After an absence of six years, her last recording, I Remember You: Love to Stan and Frank (Jazzheads) being released in 2014, Deedles returns with a contemporary shine to her music. Teaming with saxophonist and co-producer Ernie Watts, Schuur digs deep on songs as close to her as skin. A conversational singer with a big personality, Schuur puts a lightspeed spin on some pretty unlikely songs for her repertoire. Schuur is in a spiritual mood to be sure, but she avoids barreling down the middle of the Gospel Kingdom getting to where she wants to go.

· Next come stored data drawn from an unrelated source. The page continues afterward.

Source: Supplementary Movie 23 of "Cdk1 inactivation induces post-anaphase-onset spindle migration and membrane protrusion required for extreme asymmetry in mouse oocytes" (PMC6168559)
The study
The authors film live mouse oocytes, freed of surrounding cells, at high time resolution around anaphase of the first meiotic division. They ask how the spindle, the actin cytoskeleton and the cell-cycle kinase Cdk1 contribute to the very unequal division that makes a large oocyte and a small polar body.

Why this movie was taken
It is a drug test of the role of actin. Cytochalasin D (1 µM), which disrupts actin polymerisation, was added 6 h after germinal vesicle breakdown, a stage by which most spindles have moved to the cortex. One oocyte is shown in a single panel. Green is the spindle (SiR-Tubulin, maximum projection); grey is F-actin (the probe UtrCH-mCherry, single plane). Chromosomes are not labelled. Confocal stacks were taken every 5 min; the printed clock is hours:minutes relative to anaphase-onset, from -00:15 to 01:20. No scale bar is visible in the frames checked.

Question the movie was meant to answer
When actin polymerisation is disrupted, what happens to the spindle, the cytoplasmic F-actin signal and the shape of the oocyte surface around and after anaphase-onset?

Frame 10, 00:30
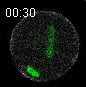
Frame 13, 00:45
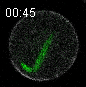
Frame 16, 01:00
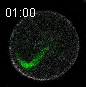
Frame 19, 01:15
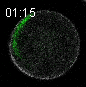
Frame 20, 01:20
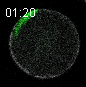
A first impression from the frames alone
The joined array leaves the polar-body site and runs about a quarter of the way around the cortex in 20 min. From 01:00 to 01:20 the bent array opens into a curved band under the membrane, its trailing end leaves the old site, and its mass ends on a neighbouring cortex. My notes estimate about 100 degrees of movement, while other cortical patterns turn only slightly. This directed travel is large for an oocyte under cytochalasin D and looks faster than typical actin-driven spindle migration. Dynein pulling on cortical microtubules, cytoplasmic flow, or growth in front with loss behind could explain it. It suggests that intact actin normally holds the spindle in place against a microtubule-based force.

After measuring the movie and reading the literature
Leftover division spindle runs along egg's edge
In one mouse egg treated with an actin-disrupting drug, the microtubule structure left after a failed division sent out a thin arm under the membrane and then shifted about 100 degrees around the cell in 20 minutes, while the cell surface seemed to turn only slightly.

Three limits come first. This is one oocyte in one movie; no other movie opened contains the drug; and the tests that would give the mechanism (photobleached marks, dynein inhibition, a flow tracer) cannot be run here.

Mouse oocytes are thought to move their meiotic spindle mainly with actin. This movie was made to show that after cytochalasin D the anaphase spindle neither pushes into the cortex nor makes a protrusion, and it does. Its last 20 minutes hold something else.

After anaphase without cytokinesis the microtubules separate into a cortical mass and a long inner rod, which rejoin as a bent array near the old division site. Between 01:00 and 01:20 the intensity median of that array moves from 229 to 129 degrees; a second measure gives 226 to 131. At an inferred 1.1 µm per pixel this is about 55 µm. The cortex turns about 7-12 degrees in the same direction, on a weak match over the full interval (r about 0.5). The observation is confirmed and is not mainly cell rotation.

It is not a rigid slide. At 01:05 a faint strand already lies under the membrane at 133-176 degrees while most of the array is at the old site. By 01:10 a continuous band spans 118-246 degrees. Then the rear pulls in, from 246 to 212 to 177 degrees, while the front creeps from 118 to 96. A leading bundle followed by reeling-in, or growth in front and loss behind, both fit; a bulk tubulin dye every five minutes cannot separate them.

Some measurements cut the other way. Array signal falls 40% from frame 14 to 19, so turnover is likely. The actin profile flattens in frame 20 and its peak shifts to 174 degrees, so some out-of-plane turning is possible in a maximum projection. Flow could not be measured.

The first reader's inference that actin normally holds the spindle against this force is untested. Movies 21 and 24 stop by 00:40. Movies 26 and 28 divide and form new spindles at about this time, so the event may belong to the change towards meiosis II. Movie 29 shows a late displacement without actin drug, but the cell seems to turn.

The paper's cytochalasin images stop at 00:10; its claim concerns anaphase and stands. I found no report of the later travel. In frog extract, asters still move in part by dynein after cytochalasin D. This is a genuine, unexplained single case of moderate interest.

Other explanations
1. Growth in front with loss behind, little bulk movement (about 40%, a version of the main reading). For: strand at 01:05 precedes the mass; signal not conserved from frame 14; fast tubulin turnover in spindles (established). Against: signal nearly steady from 01:10 to 01:20, so loss and gain would have to match.
2. Sliding or reeling-in by cortical motors such as dynein (about 20%, the other version). For: mass and rear follow the front strand and the array shortens. Against: no motor or mark evidence.
3. Bulk cytoplasmic flow (about 15%). For: an actin-poor cytoplasm is soft; the inner arm swings before the run. Against: front moves 10-12 degrees per frame while the rear moves about 35. Flow could not be measured: interior texture is noise.
4. Out-of-plane roll or 3D swing seen in projection (about 15%). For: maximum projection, 3.5 µm z-steps, flattened actin cap at frame 20, weak texture match (r 0.5). Against: far-arc texture matches frame to frame at r 0.63-0.68 with small shifts; the array lies along the equatorial rim at 01:10-01:20.
5. Whole-cell in-plane rotation as the main cause (under 5%). Measured 7-12 degrees against 100; the single-frame actin-peak jump at frame 20 is the contrary datum.
6. Segmentation, focus, bleaching or clock artefact (about 5%). The clock overlaps the array's front in frames 18-20, but grey text cancels in green minus red.
Context for 1 and 2: ordinary remodelling towards meiosis II in an oocyte that failed cytokinesis. Movies 26 and 28 form new spindles at about 01:20-01:50, so timing fits.

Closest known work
Nearest opened: PMC6168559 (source). Same oocyte; reports absence of post-anaphase migration into the cortex, not later travel along it. Its Movie 29 (opened) is the nearest image: Mos-depleted, chromosomes at the spindle ends, centroid moves about 20 px between 01:00 and 01:30 while the polar-body outline also shifts; no actin drug. Left as new: the roughly 100 degree cortical run of the rejoined array, front strand first, in a cytochalasin D oocyte.
PMC7759381 (passages opened): frog egg extract. Both dynein and actomyosin move asters; cytochalasin D alone only partly blocks aster movement, and speeds organelle transport about tenfold; authors note F-actin loss may lower drag and dynein anchorage. Same: post-anaphase microtubule arrays still move with F-actin fragmented. Differs: extract, centrosomal asters, no cell cortex.
PMC4383420 (passages opened): SMIFH2 in mouse oocytes impairs spindle migration and cytokinesis; no late cortical travel in passages read.
PMC8077531 (opened): no match to my search terms; abstract says F-actin moves the meiosis I spindle.
PMC8896832 (not opened, abstract): cortical dynein moves microtubules in Drosophila ovary.
PMC4725770 (not opened, abstract): mouse oocytes rely only on actin and a soft cortex to position the spindle.

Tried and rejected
Whole-cell rotation as main cause: 7-12 degrees measured, rejected. Rigid sliding: rejected because front and rear move at different times and the extent changes. Adaptive-threshold edges for frames 12-16 discarded because the inner arm contaminated the noise sector; fixed threshold used instead. Geodesic path lengths are rough, and not monotonic before 01:05 (57, 54, 52, 60, 64 px). Circle fit to Movie 29 failed (radius 22.8 to 30.7); its angles were discarded. Interior actin texture as a flow marker: noise. Nine paper searches were run; none returned a report of this travel, but the search covers only titles and abstracts of open papers.

Schuur opens the disc with two Percy Mayfield tunes, "Walking on a Tightrope" and "The Danger Zone." Her arrangements and accompaniment are more contemporary than she has employed in the past. The approach complements her breezy singing method. Kyle Palmer's trumpet on the former and guitarist Thom Rotella on the latter season the pieces with a noir ambience. Schuur takes a bite out of Peter Elderidge-Kim Nazarian lyrics given Miles Davis' "All Blues." Palmer and Rotella both solo in a piquant and angular fashion. Drummer Kendall Kay sets up a shimmering cymbal background providing his own wall-of-sound. Schuur sounds like she is enjoying herself.
Paul Simon's "Something So Right" and the Beatles' "Let it Be" anchor the collection. Schuur sings with complete command on both numbers, with Watts turning in his finest performance on the recording playing soprano saxophone on "Let it Be." It is a show stopper. Schuur channels the potent spirit of Dinah Washington on "This Bitter Earth" and closes the disc with an ethereal solo piano performance of "Swing Low Sweet Chariot." Deedles continues to be a force of nature in jazz. A very welcome one.
Walking on a Tightrope; The Danger Zone; All Blues; Something So Right; Let It Be;
The Sun Will Shine on You; Everybody Looks Good at the Starting Line; There is Always
One More Time; Chicken; The Bitter Earth; Running on Faith; Way Over Yonder; Swing
Low Sweet Chariot.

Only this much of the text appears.